PPRuNe Forums - View Single Post - reject for dog on runway
View Single Post
Old 2nd Nov 2004, 03:32
  #49 (permalink)  
madtrap
 
Join Date: Dec 2002
Location: Canada
Posts: 20
Likes: 0
Received 0 Likes on 0 Posts
Just one more then. There were a lot of birds in the maritime environment, and every once in a while you’d whack one while concentrating on not whacking something larger (like a helicopter) or more visible, like a flare from one of the east block vessels. If you were lucky the bird was a tern or gull; pelicans, and albatrosses, were known to hurt people and machines badly.

Satch was sitting in the greenhouse nose of the Argus on one patrol, minding his own business, when a seagull managed to miss the tempered glass center bit and enter through the adjacent Perspex.
The by-this-point-deceased gull’s disintegrating mass struck the toe of Satch’s boot with enough force to break his toe therein. (In the nose seat one’s feet were normally braced in stirrups that reminded women of totally different experiences).

The bird continued to disintegrate, filling the nose compartment with blood, feathers, offal, etc, in an explosive manner, disconnecting the hero’s helmet communications cord and stunning him somewhat. (A similar effect could be achieved with certain beverages, but it took a bit longer).

The kindly old Commander on the Flight Deck of the mighty patrol aircraft, keenly aware that the gull had hit the nose, called on intercom to assure himself that Satch was OK. After trying both the normal and tactical intercom modes with nil response, he grew concerned and directed another crewmember to check on their boy.

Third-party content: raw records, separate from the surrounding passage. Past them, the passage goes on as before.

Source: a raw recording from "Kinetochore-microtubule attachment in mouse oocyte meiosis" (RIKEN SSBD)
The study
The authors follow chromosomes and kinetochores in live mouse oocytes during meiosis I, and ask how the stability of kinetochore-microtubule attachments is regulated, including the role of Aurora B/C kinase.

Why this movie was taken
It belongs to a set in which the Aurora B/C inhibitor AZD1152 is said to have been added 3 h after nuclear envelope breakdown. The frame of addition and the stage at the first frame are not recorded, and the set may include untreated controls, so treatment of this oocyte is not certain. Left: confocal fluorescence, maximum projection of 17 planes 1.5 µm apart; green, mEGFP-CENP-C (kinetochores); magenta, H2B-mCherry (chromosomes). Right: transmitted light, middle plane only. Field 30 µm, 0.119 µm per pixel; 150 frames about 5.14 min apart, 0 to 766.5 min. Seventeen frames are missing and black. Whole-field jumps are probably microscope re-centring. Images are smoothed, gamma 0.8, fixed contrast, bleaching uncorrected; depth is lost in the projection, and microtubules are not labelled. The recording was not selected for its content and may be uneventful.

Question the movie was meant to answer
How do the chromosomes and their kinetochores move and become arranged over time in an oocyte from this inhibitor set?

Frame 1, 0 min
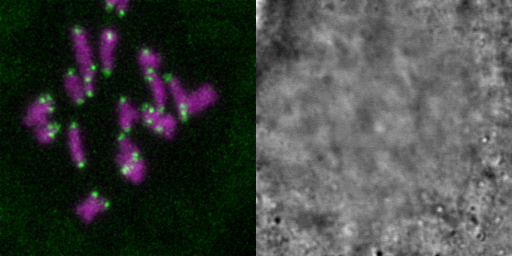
This is a mouse oocyte in meiosis I, when homologous chromosomes must be pulled apart while sister chromatids stay together. Each of its 20 bivalents is a pair of homologs held by crossovers and cohesin. Mouse centromeres lie at chromosome ends, and each homolog's two sister kinetochores normally act as one unit, so a bioriented bivalent carries CENP-C at opposite tips. The oocyte lacks centrioles and builds its spindle from many microtubule-organizing centres, so early attachments are often wrong. Aurora B/C phosphorylates kinetochore proteins to release faulty attachments; as its activity at kinetochores falls, attachments stabilize. Inhibiting it, if this oocyte was treated, asks what happens when release is weakened.

The oocyte now looks like prometaphase I: its bivalents are condensed and separate but scattered over most of the field, with no metaphase plate. Several are rods about 4–5 µm long with CENP-C at both tips and roughly parallel long axes, suggesting that microtubules already pull their homologs toward opposite poles. Others, at the periphery, are compact with kinetochores clustered on one side, so they may be unattached or tied to one pole, although projection can hide their orientation. The granule-poor cytoplasm around them probably contains the unlabelled spindle.

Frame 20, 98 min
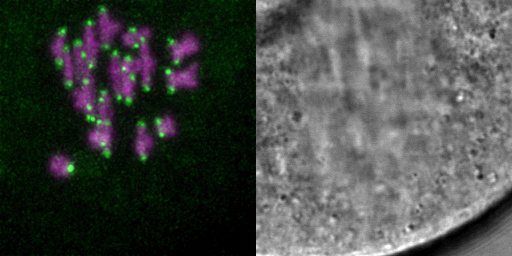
The spindle has aligned most bivalents but has not gathered them at its equator. By 15–31 min the rods share one axis and several are stretched to about 6–7 µm, with CENP-C at both tips, so microtubules probably pull the homologs toward opposite poles while crossovers and cohesin resist. By 98 min the chromosomes are more compactly grouped and many rods look shorter, either because tension fell or because they tilted. They remain staggered along the axis, so biorientation has outpaced congression.

One bivalent stays apart from 15 to 98 min, its kinetochores clustered on the side facing the others. It is probably tied to one pole or unattached; weak Aurora B/C correction could explain this persistence, but so could ordinary slow prometaphase.

My earlier reading of the compact peripheral bivalents was too narrow: two now point their arms outward, with CENP-C pairs spaced along the spindle axis, suggesting bipolar attachment at the spindle's surface.

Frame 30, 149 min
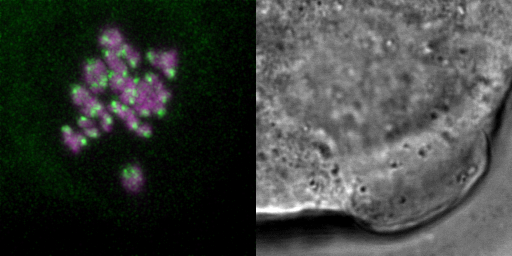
The spindle has now congressed most bivalents, and the cortex is beginning to respond to it. From 108 to 134 min the staggered rods slid into a band across their shared axis, with CENP-C facing both poles, as expected if opposing kinetochore pulls and arm-directed forces balance near the equator.

One bivalent did not join. It lay beside the edge of the band until 123 min, then within about 11 min moved several µm toward the cortical side. Its paired kinetochores now face the band and its arms the cortex. That fast move favours attachment to one pole over no attachment, perhaps with the bivalent carried just behind that pole.

Between 139 and 149 min the cortex nearest this pole bulged out over a granule-poor layer, which could be an early step of polar body protrusion or a bleb. Many rods look shorter, but CENP-C still caps both ends of many of them and there are no two separating sets. The homologs therefore still seem paired, and tilting of the rods explains the shortening better than cohesin loss. If the oocyte goes on to divide from this state, the checkpoint will have tolerated a misaligned bivalent, which weakened Aurora B/C activity could favour.

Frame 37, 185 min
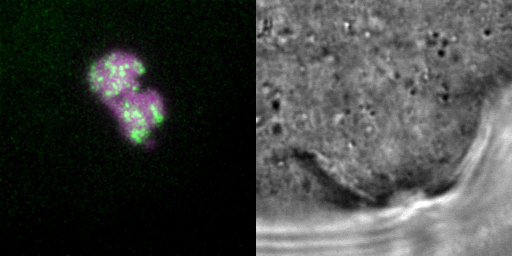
The oocyte has entered anaphase I, but its two chromosome sets part only a little and stay joined. At 154–159 min the bivalents were still long, roughly parallel rods with CENP-C at both tips. The cortical bulge was out of view by 159–165 min and back by 170 min; a single imaged plane cannot tell retraction from a change of angle. The outlying bivalent drew back and by 165 min lay at the cortical end of the mass, so it had returned just as separation began.

By 165 min CENP-C lay mainly toward two ends of a mass about 16 µm long including the former outlier, and by 175 min it formed two compact groups. Separase has probably cleaved arm cohesin, freeing homologs to move poleward. In projection the two CENP-C groups were already about 7 µm apart at 165–170 min and did not move farther: about 6 µm at 175 min and 5 µm at 185 min. Weak anaphase elongation of the spindle would explain this, although tilt can shorten the distance.

The cortical bulge with a constricted base at 175 min fits polar body extrusion; by 185 min it is broad and low, with a fold still indenting one side. At 180 min one round mass shows, probably the spindle end-on or one set out of range. At 185 min H2B still joins the two lobes: lagging chromatin or failed segregation, or overlap in a tilted spindle.

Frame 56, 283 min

The nose compartment was forward of a “water-tight” door, a sliding/locking device designed to fool one into thinking that the airplane could be ditched safely without a water-hammer sluicing all concerned out the mad boom at the other end.

When the other lad whipped this door open, the airflow through the broken Perspex was able to continue into the unpressurized hull at approximately the TAS of the airframe, and the door-opener wore a great deal of the matter that had previously been a seagull. Blood was immediately identified as one of the components of this mess, and the hasty assumption was made that this blood belonged to the human occupant of the compartment. With concern mounting for his welfare, he was unceremoniously unstrapped and dragged from his seat to receive either first aid or the last rites, suffering more bruises at the hands of his colleagues than he had sustained up to that point in the avian assault.

All this to say, if you’re around birds a lot and busy working, and your airplane doesn’t have NESA heated windows to absorb lots of the energy, wear something substantial to protect your eyes and face from pop-up targets. Despite all the fun some of us are having, there’s a self-protection thread running through this string, one that it doesn’t hurt to refresh from time to time.
I learned a lot about flying whilst listening in bars, but ‘Air Clues’ won’t publish any of those stories.

LNAV-VNAV, if your wheels are on the carrier deck, however briefly, when you hit the other airplane, is that a mid-air or a manoeuvering accident?